(Items from a dataset)
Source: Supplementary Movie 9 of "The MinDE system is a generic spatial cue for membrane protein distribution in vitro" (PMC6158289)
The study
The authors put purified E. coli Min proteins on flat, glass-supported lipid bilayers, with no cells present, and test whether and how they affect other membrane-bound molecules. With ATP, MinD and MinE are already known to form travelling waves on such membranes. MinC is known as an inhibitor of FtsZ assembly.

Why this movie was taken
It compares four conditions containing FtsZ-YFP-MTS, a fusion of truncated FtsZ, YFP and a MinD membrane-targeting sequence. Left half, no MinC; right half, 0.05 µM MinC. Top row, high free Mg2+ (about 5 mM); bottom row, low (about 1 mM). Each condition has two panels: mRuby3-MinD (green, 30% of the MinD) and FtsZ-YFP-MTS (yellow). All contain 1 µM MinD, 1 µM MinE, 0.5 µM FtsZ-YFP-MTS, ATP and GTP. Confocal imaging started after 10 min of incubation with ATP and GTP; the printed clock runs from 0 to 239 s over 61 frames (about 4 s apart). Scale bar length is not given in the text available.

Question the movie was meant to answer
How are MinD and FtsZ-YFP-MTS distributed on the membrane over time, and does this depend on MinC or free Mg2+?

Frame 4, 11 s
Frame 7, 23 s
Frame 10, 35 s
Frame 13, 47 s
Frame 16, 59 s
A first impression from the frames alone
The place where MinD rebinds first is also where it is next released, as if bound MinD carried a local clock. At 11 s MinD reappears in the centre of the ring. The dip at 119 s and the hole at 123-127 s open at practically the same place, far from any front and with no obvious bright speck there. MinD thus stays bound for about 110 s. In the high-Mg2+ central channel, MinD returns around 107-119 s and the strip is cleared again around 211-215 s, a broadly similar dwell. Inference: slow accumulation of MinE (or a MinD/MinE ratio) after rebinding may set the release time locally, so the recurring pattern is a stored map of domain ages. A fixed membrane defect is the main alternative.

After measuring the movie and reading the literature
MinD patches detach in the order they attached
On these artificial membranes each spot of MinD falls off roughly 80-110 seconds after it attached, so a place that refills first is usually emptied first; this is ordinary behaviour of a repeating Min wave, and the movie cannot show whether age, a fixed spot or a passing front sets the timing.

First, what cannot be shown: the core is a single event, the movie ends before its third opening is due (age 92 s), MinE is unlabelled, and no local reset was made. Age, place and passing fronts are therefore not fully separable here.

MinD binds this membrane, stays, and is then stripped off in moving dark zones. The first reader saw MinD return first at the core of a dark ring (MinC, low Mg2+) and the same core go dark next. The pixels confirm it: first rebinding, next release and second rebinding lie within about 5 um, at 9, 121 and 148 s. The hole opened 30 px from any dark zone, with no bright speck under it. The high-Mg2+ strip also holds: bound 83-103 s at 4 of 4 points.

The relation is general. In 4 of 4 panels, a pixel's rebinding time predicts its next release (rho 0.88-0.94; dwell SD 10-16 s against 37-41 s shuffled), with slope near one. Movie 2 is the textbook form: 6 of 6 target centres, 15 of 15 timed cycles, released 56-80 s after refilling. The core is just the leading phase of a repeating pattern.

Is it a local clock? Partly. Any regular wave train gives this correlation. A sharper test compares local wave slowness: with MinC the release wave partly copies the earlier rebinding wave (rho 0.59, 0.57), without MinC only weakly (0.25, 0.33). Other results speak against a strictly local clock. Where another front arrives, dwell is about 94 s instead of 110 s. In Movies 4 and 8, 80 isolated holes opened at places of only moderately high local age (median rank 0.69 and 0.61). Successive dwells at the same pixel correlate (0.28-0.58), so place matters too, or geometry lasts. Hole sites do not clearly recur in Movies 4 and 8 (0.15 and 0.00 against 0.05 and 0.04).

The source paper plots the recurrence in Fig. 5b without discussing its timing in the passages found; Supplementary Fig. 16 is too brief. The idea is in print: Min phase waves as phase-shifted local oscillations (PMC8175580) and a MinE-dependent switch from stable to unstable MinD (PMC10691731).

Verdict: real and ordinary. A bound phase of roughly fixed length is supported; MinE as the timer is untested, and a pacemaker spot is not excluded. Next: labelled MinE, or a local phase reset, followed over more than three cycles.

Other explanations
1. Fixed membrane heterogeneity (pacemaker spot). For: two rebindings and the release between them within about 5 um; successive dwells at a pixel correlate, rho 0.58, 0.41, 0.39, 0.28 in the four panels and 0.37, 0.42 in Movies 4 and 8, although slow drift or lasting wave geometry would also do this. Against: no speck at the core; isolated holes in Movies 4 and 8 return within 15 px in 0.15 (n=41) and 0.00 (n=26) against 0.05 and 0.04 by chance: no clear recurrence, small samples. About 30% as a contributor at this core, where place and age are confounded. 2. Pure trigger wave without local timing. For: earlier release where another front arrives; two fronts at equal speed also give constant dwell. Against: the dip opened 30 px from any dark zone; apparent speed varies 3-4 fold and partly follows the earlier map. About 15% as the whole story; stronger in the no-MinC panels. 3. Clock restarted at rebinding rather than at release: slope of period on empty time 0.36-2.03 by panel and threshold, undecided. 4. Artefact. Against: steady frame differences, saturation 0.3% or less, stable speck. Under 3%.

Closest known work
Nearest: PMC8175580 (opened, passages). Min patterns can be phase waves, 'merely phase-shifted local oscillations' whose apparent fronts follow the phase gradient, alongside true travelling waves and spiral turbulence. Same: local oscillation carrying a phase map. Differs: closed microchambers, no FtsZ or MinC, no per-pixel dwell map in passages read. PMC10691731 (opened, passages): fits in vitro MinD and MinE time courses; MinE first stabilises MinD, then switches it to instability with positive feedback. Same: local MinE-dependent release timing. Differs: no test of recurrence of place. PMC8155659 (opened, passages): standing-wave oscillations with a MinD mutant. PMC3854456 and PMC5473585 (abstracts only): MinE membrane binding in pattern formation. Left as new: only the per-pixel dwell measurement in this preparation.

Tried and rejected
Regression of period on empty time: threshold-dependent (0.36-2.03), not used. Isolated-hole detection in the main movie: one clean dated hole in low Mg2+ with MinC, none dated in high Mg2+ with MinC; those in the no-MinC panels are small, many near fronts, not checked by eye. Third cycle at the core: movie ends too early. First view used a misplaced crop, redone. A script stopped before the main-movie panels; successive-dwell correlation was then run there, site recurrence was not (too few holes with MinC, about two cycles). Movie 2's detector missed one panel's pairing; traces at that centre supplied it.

What you will do :: The records above are to be duplicated word for word.

Solution to the problem ::
Source: Supplementary Movie 9 of "The MinDE system is a generic spatial cue for membrane protein distribution in vitro" (PMC6158289)
The study
The authors put purified E. coli Min proteins on flat, glass-supported lipid bilayers, with no cells present, and test whether and how they affect other membrane-bound molecules. With ATP, MinD and MinE are already known to form travelling waves on such membranes. MinC is known as an inhibitor of FtsZ assembly.

Why this movie was taken
It compares four conditions containing FtsZ-YFP-MTS, a fusion of truncated FtsZ, YFP and a MinD membrane-targeting sequence. Left half, no MinC; right half, 0.05 µM MinC. Top row, high free Mg2+ (about 5 mM); bottom row, low (about 1 mM). Each condition has two panels: mRuby3-MinD (green, 30% of the MinD) and FtsZ-YFP-MTS (yellow). All contain 1 µM MinD, 1 µM MinE, 0.5 µM FtsZ-YFP-MTS, ATP and GTP. Confocal imaging started after 10 min of incubation with ATP and GTP; the printed clock runs from 0 to 239 s over 61 frames (about 4 s apart). Scale bar length is not given in the text available.

Question the movie was meant to answer
How are MinD and FtsZ-YFP-MTS distributed on the membrane over time, and does this depend on MinC or free Mg2+?

Frame 4, 11 s
Frame 7, 23 s
Frame 10, 35 s
Frame 13, 47 s
Frame 16, 59 s
A first impression from the frames alone
The place where MinD rebinds first is also where it is next released, as if bound MinD carried a local clock. At 11 s MinD reappears in the centre of the ring. The dip at 119 s and the hole at 123-127 s open at practically the same place, far from any front and with no obvious bright speck there. MinD thus stays bound for about 110 s. In the high-Mg2+ central channel, MinD returns around 107-119 s and the strip is cleared again around 211-215 s, a broadly similar dwell. Inference: slow accumulation of MinE (or a MinD/MinE ratio) after rebinding may set the release time locally, so the recurring pattern is a stored map of domain ages. A fixed membrane defect is the main alternative.

After measuring the movie and reading the literature
MinD patches detach in the order they attached
On these artificial membranes each spot of MinD falls off roughly 80-110 seconds after it attached, so a place that refills first is usually emptied first; this is ordinary behaviour of a repeating Min wave, and the movie cannot show whether age, a fixed spot or a passing front sets the timing.

First, what cannot be shown: the core is a single event, the movie ends before its third opening is due (age 92 s), MinE is unlabelled, and no local reset was made. Age, place and passing fronts are therefore not fully separable here.

MinD binds this membrane, stays, and is then stripped off in moving dark zones. The first reader saw MinD return first at the core of a dark ring (MinC, low Mg2+) and the same core go dark next. The pixels confirm it: first rebinding, next release and second rebinding lie within about 5 um, at 9, 121 and 148 s. The hole opened 30 px from any dark zone, with no bright speck under it. The high-Mg2+ strip also holds: bound 83-103 s at 4 of 4 points.

The relation is general. In 4 of 4 panels, a pixel's rebinding time predicts its next release (rho 0.88-0.94; dwell SD 10-16 s against 37-41 s shuffled), with slope near one. Movie 2 is the textbook form: 6 of 6 target centres, 15 of 15 timed cycles, released 56-80 s after refilling. The core is just the leading phase of a repeating pattern.

Is it a local clock? Partly. Any regular wave train gives this correlation. A sharper test compares local wave slowness: with MinC the release wave partly copies the earlier rebinding wave (rho 0.59, 0.57), without MinC only weakly (0.25, 0.33). Other results speak against a strictly local clock. Where another front arrives, dwell is about 94 s instead of 110 s. In Movies 4 and 8, 80 isolated holes opened at places of only moderately high local age (median rank 0.69 and 0.61). Successive dwells at the same pixel correlate (0.28-0.58), so place matters too, or geometry lasts. Hole sites do not clearly recur in Movies 4 and 8 (0.15 and 0.00 against 0.05 and 0.04).

The source paper plots the recurrence in Fig. 5b without discussing its timing in the passages found; Supplementary Fig. 16 is too brief. The idea is in print: Min phase waves as phase-shifted local oscillations (PMC8175580) and a MinE-dependent switch from stable to unstable MinD (PMC10691731).

Verdict: real and ordinary. A bound phase of roughly fixed length is supported; MinE as the timer is untested, and a pacemaker spot is not excluded. Next: labelled MinE, or a local phase reset, followed over more than three cycles.

Other explanations
1. Fixed membrane heterogeneity (pacemaker spot). For: two rebindings and the release between them within about 5 um; successive dwells at a pixel correlate, rho 0.58, 0.41, 0.39, 0.28 in the four panels and 0.37, 0.42 in Movies 4 and 8, although slow drift or lasting wave geometry would also do this. Against: no speck at the core; isolated holes in Movies 4 and 8 return within 15 px in 0.15 (n=41) and 0.00 (n=26) against 0.05 and 0.04 by chance: no clear recurrence, small samples. About 30% as a contributor at this core, where place and age are confounded. 2. Pure trigger wave without local timing. For: earlier release where another front arrives; two fronts at equal speed also give constant dwell. Against: the dip opened 30 px from any dark zone; apparent speed varies 3-4 fold and partly follows the earlier map. About 15% as the whole story; stronger in the no-MinC panels. 3. Clock restarted at rebinding rather than at release: slope of period on empty time 0.36-2.03 by panel and threshold, undecided. 4. Artefact. Against: steady frame differences, saturation 0.3% or less, stable speck. Under 3%.

Closest known work
Nearest: PMC8175580 (opened, passages). Min patterns can be phase waves, 'merely phase-shifted local oscillations' whose apparent fronts follow the phase gradient, alongside true travelling waves and spiral turbulence. Same: local oscillation carrying a phase map. Differs: closed microchambers, no FtsZ or MinC, no per-pixel dwell map in passages read. PMC10691731 (opened, passages): fits in vitro MinD and MinE time courses; MinE first stabilises MinD, then switches it to instability with positive feedback. Same: local MinE-dependent release timing. Differs: no test of recurrence of place. PMC8155659 (opened, passages): standing-wave oscillations with a MinD mutant. PMC3854456 and PMC5473585 (abstracts only): MinE membrane binding in pattern formation. Left as new: only the per-pixel dwell measurement in this preparation.

Tried and rejected
Regression of period on empty time: threshold-dependent (0.36-2.03), not used. Isolated-hole detection in the main movie: one clean dated hole in low Mg2+ with MinC, none dated in high Mg2+ with MinC; those in the no-MinC panels are small, many near fronts, not checked by eye. Third cycle at the core: movie ends too early. First view used a misplaced crop, redone. A script stopped before the main-movie panels; successive-dwell correlation was then run there, site recurrence was not (too few holes with MinC, about two cycles). Movie 2's detector missed one panel's pairing; traces at that centre supplied it.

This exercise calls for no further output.